Tekil Mesaj gösterimi
Alt 28-02-2007, 12:46   #56
imparator
Guest
 
imparator - ait Kullanıcı Resmi (Avatar)
 

Britanya’da kamu sektöründe büyük grevler yaşandı ve sendikalarda keskin bir sola dönüş söz konusu. Büyük sendikaların her birinde sağcı genel sekreterlerin yenilmesi ve sol adayların seçilmesi de bunun bir göstergesi. Almanya’da, güçlü metal işçileri sendikası IG Metal ile Schroeder hükümeti arasında bir çatışma yaşandı. Alttan gelen basıncın arttığı aşikârdır. Boom yıllarının, dolgun kârların ve dolu sipariş defterlerinin ardından, işçiler de kendi paylarını isteyeceklerdir. Bu tür grevlerin patlak vermesi, normalde bir çöküşün hemen öncesinde gerçekleşir. Bu, bilinçteki bir gecikmeyi yansıtıyor. İşçiler yeni koşullara yavaş yavaş uyum sağlarlar. Fakat artık, krizin yükünü onlara ödettirme yönündeki her girişim, şiddetli bir dirençle karşılaşacaktır.
Proleter hareketteki gecikme, denklemin belirleyici unsuru olmuştur.
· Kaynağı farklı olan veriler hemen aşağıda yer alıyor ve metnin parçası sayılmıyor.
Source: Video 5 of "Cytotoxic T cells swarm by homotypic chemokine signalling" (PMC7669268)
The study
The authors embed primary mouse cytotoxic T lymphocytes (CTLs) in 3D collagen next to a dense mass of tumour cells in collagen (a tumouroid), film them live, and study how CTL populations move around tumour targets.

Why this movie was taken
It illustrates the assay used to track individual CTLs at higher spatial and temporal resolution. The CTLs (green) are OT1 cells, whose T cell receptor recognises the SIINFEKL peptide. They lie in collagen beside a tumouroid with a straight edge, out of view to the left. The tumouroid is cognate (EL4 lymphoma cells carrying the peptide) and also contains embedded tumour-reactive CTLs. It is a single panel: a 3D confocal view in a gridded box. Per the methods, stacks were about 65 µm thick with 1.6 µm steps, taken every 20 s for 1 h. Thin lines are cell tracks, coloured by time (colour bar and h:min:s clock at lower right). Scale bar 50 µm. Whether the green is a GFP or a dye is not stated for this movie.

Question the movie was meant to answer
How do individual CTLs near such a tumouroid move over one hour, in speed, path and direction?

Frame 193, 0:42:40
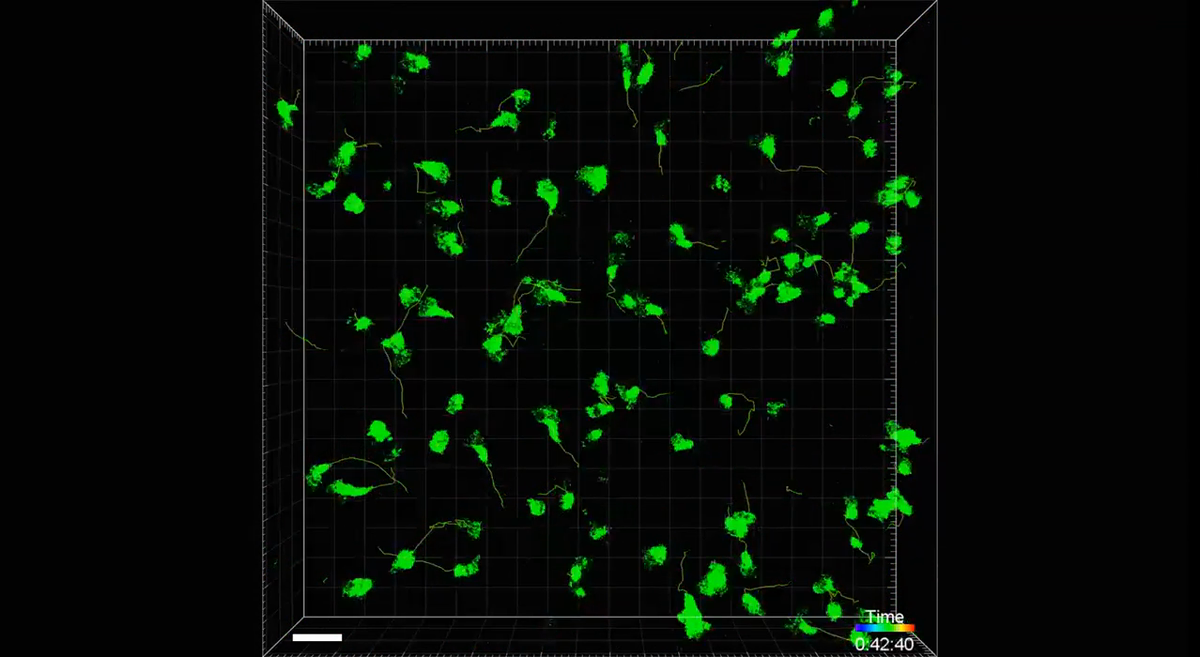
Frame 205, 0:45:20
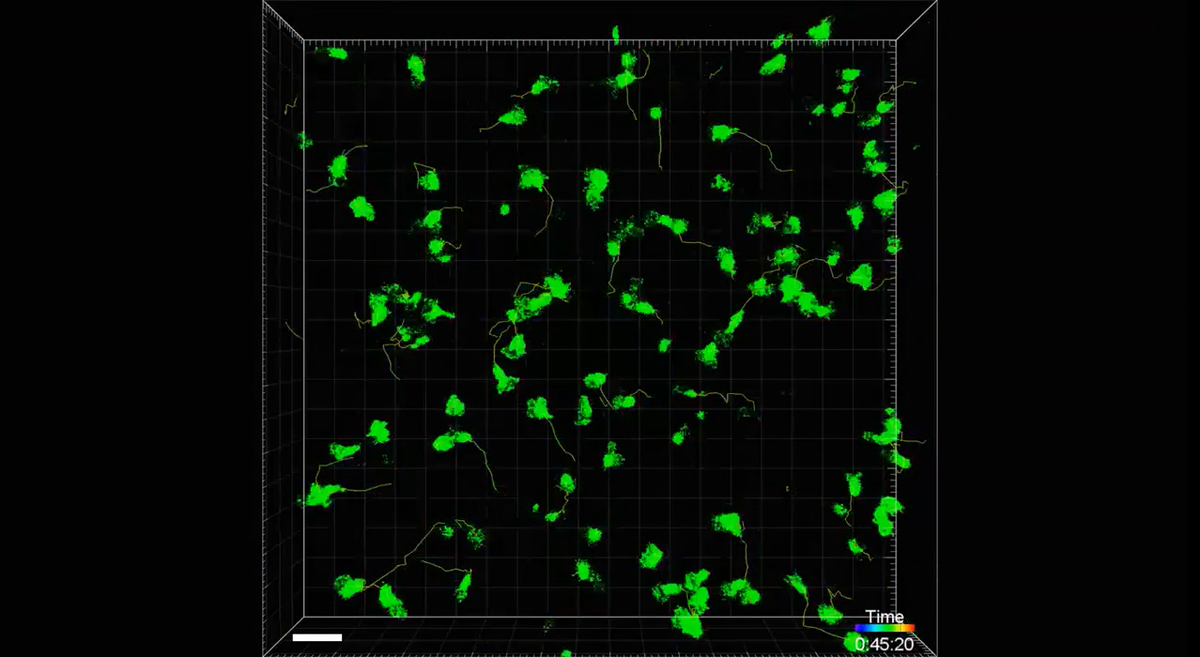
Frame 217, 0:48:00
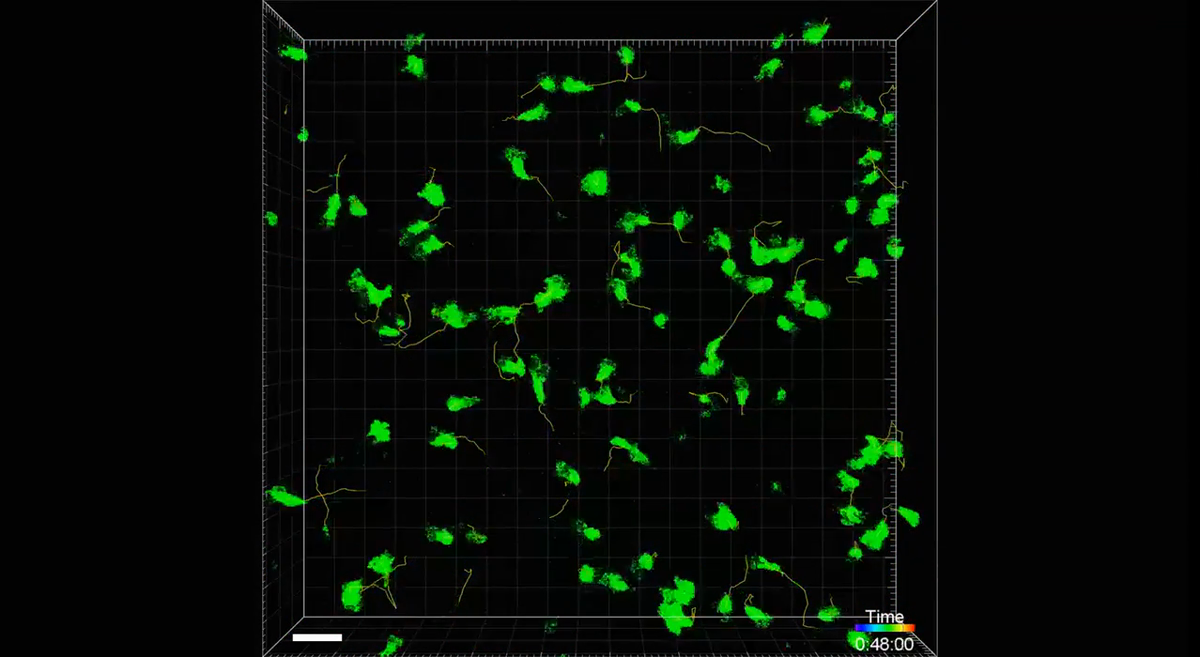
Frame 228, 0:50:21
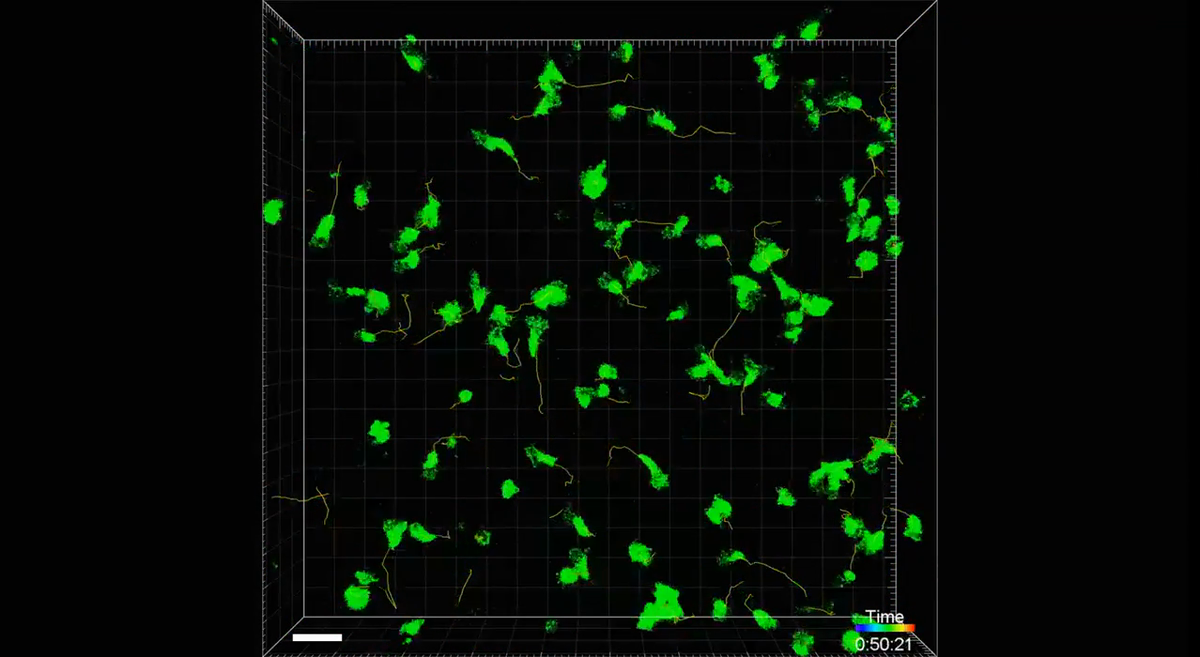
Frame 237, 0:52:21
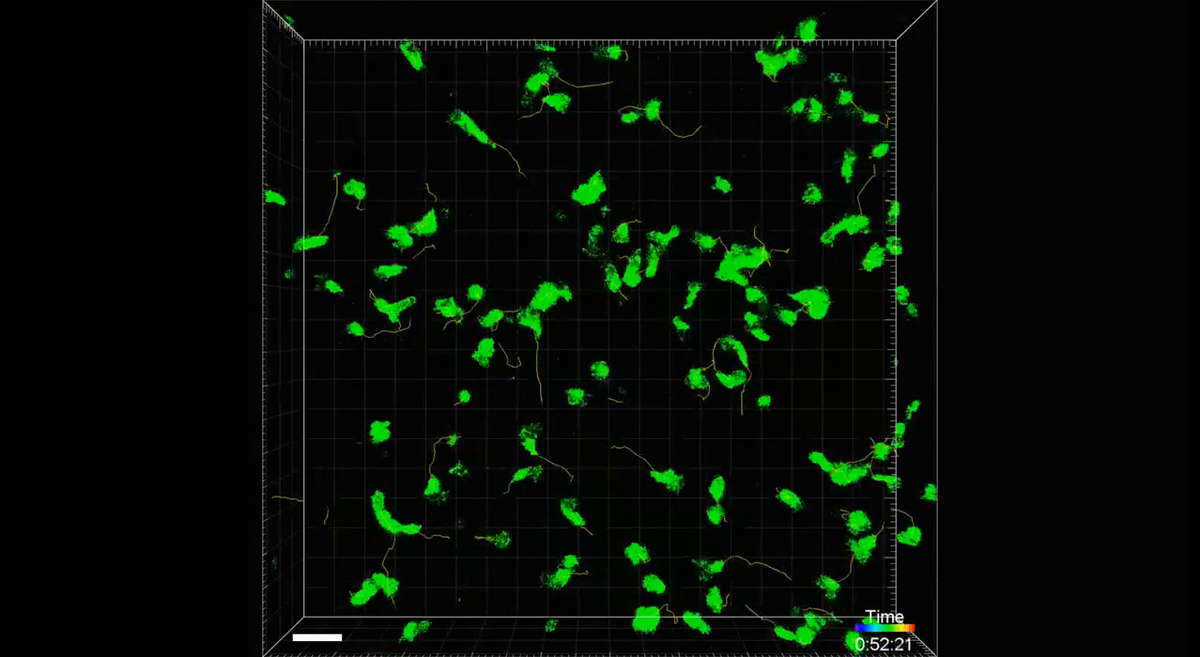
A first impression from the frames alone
CTLs gather round a slow cell and briefly enclose an unlabelled space, possibly a hidden target. Frames: a compact CTL at this site barely moves from about 42:40. A thin CTL arrives along a straight path and abuts it by about 46:00-48:00. Two arched CTLs then form an almost closed ring round a dark space roughly 20-30 µm across at 52:21. The space persists as the ring opens, and a slow cell remains beside it to the end. The notes proposed dense collagen or an obstacle. Established: CTLs slow and flatten against cognate targets, and tumour cells are not shown in this view. Inference: an EL4 cell that escaped the tumouroid could sit in the space, so the order of events could be one arrest followed by recruitment. The site is in a crowded area, so chance is a serious alternative, and the cells' identities are followed only by position.

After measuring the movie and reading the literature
Chance ring of passing killer T cells
Two bent killer T cells briefly frame a dark gap about 25 µm wide, but gaps enclosed this much are about as common when the cells are shuffled at random, and no hidden tumour cell can be seen or ruled out in this view.

What cannot be tested comes first. The movie shows no tumour label, no collagen and no depth, so the contents of the gap, and whether the two cells lie at one level, are unknown.

What is seen. Between about 51 and 53 minutes, two killer T cells (CTLs) bend round a dark gap some 25 µm wide. Earlier a thin CTL had come down a straight path and touched a slow, compact one. The ring is open on the left, where a drawn track line completes it to the eye; cells cover at most 0.69 of the circle. The compact cell is slow but not stopped: 1.5-3.7 µm/min net over four minutes, around a population median of 2.6. Cells merge at frames 208-226, so identities are uncertain.

Is it more than chance? The movie has 67 episodes at the same enclosure threshold. Shuffled cells give 1.125 such gaps per frame against 1.0 observed. The gap then stayed empty for 113 timepoints, but 18% of sites empty at that moment did so at least as long. Crowding near the site rose to about the 90th percentile, fell to the 76th, and had been as high at frame 130. Both cells go round in the same sense, yet across the movie 60 of 112 such pairs do so, against 52 opposite, and 41 of 112 sweep at least as far. Tracking errors may inflate that 41.

Two results count against chance. Cells with shallow concave sides facing a shared gap are commoner than shuffled, 0.99 against 0.68 per frame; at this site's depth the difference is small, 0.30 against 0.25, and it vanishes for deep ones. And stray tumour-coloured spots do lie among CTLs in a non-cognate field of Figure 3-supplement 1. None appeared in 7 sampled frames of the cognate panel of Video 6, at low resolution. I therefore lower chance to about 68%, and raise a hidden target to about 10% and matrix guidance to about 18%.

Paper and literature. Nine figures and supplements and the text passages read concern whole tumour masses or pooled tracks; none describes this. PMC8410835 shows several CTLs attacking one visible tumour cell, and PMC2276041 describes tortuous, shape-changing T cell movement in collagen.

Conclusion. One pair of crescents is shown. Recruitment by a hidden target is not: no test used here singles this site out, and only the raw tumour channel with depth could settle it.

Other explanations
1. Local matrix geometry or a shared path steering both cells: about 18%. FOR: same-sense passage, shared track, shallow facing-concavity excess. AGAINST: same-sense pairs are not in clear excess, 60 of 112; CTL signal lay over the site earlier. No collagen image.
2. Stray EL4 target with recruitment: about 10% (raised from 4%). FOR: tumour cells are not displayed; Fig 3-supplement 1A shows many small magenta spots scattered among CTLs well beyond a non-cognate tumouroid edge, so stray tumour material does occur in this assay; Video 6 non-cognate has 1-2 such objects beyond the border in 6 of 7 frames. AGAINST: 0 of 7 sampled frames in the Video 6 cognate panel, at low resolution and a high threshold that would miss small spots; the slow cell is within ordinary speeds; both crescents move on within minutes; local crowding subsides. Many of the magenta spots look smaller than this gap.
3. A dim or unlabelled CTL, dead cell or debris: about 4%, no evidence either way.
Display effect: green is saturated and the track line completes the circle; it exaggerates the ring but does not create the crescents.

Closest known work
Nearest opened: PMC8410835 (passages). Same: OT1 CTLs, several contacting one target in sequence or together, with altered track, slowing and shape change. Differs: the target is visible and median contacts last 15-30 min; here no target is seen and the crescents last minutes. Nothing is left as new beyond one unexplained local arrangement.
PMC2276041 (opened, passages): T cells in 3D collagen follow tortuous paths, averaging about 7 µm/min, with profound shape change within seconds, putatively guided by fibres. This covers curved, transiently slow cells; it does not describe paired passage round a gap in the passages read.
PMC7669268 (source, opened, passages): CTLs engaged at a tumour mass recruit others; same logic, different scale.
PMC6764016 (abstract opening only): CD8 T cell clusters round infected liver cells.

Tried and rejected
Enclosure by ray coverage against shuffled cells: no excess. Gap persistence: ordinary. Co-rotation: first scan missed the site through a track identity swap; repaired by hand, site recovered, 60 vs 52. Arrested recruiter: within ordinary speeds. Facing concavities: not rejected at shallow depth, small difference at the site's depth. Stray tumour cells: none in the Video 6 cognate panel, but spots seen in Fig 3-supp 1A. Signal in the gap at 5x gain: only compression noise and grid.

Yenilgiler dışında hiçbir şeyin yaşanmadığı uzunca bir dönemin ardından, işçi sınıfının aktif katmanının başı eğikti. Fakat bu durum değişecektir. Elbette ki, bu değişim henüz başlangıç aşamasındadır. Ama bir kez sınıf mücadelesinin sert rüzgârları esmeye başladığında, işçi sınıfının psikolojisi de değişecektir. Yeni katmanlar mücadeleye katılıyor, özellikle de çoğunluğunu genç işçilerin oluşturduğu ezilmiş bir katman olan çağrı merkezlerindeki işçiler gibi. Bu taze genç katmanlar militanlaşacak ve devrimci düşüncelere açılacaktır. Marksistler onlarla bağ kurmak için adım atmalı ve en iyilerini devrimci eğilime kazanmalıdırlar.
Birçok yönden durum, 1968 Mayısı arifesini andırmaktadır. Fransa’da işçi sınıfı tümüyle cansız ya da Ernest Mandel’in sözleriyle “burjuvalaşmış ve Amerikanlaşmış” görünüyordu. Fakat yüzeyin altında fokurdayan bir hoşnutsuzluk vardı. Patronlar, her türlü iş hızlandırma, üretimi artırma vb. çabasının yanı sıra, işçiler üzerine ağır bir basınç bindirmekteydi. İlk başlarda öğrenci gösterileriyle başlayan hareket, hiçbir uyarı yapmaksızın, tarihin en büyük devrimci genel grevi biçiminde patlak verdi. Bu, hiç beklenmedik bir zamanda, uzun süren bir ekonomik boom döneminin ardından meydana geldi.
Şimdi yaşanan ani ve keskin değişimlerin –11 Eylül gibi– nedeni de bu durumdur. Ekonomik, politik ve askeri durum, aşırı istikrarsızlıkla karakterize olmaktadır. Belli bir aşamada bu, kendini bilinçteki ani değişimlerde göstermek zorundadır. Bir kez harekete geçtiğinde, genç işçilerin yeni kuşağı eski kuşaktan daha militan olacaktır. Marksistler için öncelikli görev bu genç katmana ulaşmaktır. Bizler bu görev için hem politik hem de örgütsel olarak hazırlanmak zorundayız. Halinden memnun olmaya ve rutinizme hiç yer yok. En büyük tehlike, geriye bakmak ve koşulların tümüyle değiştiği geçmişte takılıp kalmaktır. Bütün ülkelerde, sınıflar arasında derin bir uçurum açılacaktır. Fakat tam da bu dönemde, işçi ve sendika liderleri sağa doğru kaymış durumdadır.
Durumun çelişkili doğası, iki dönem arasında bir geçiş aşamasının yaşanmasının ifadesidir. Ana sorun, öznel faktörün zayıflığı ve işçi liderlerinin her yerdeki korkunç yozlaşmışlığıdır. Troçki, insanlığın krizinin proletaryanın önderlik krizine indirgenebileceğine işaret etmişti. Bugün bu tesbit geçmişte olduğundan çok daha doğrudur.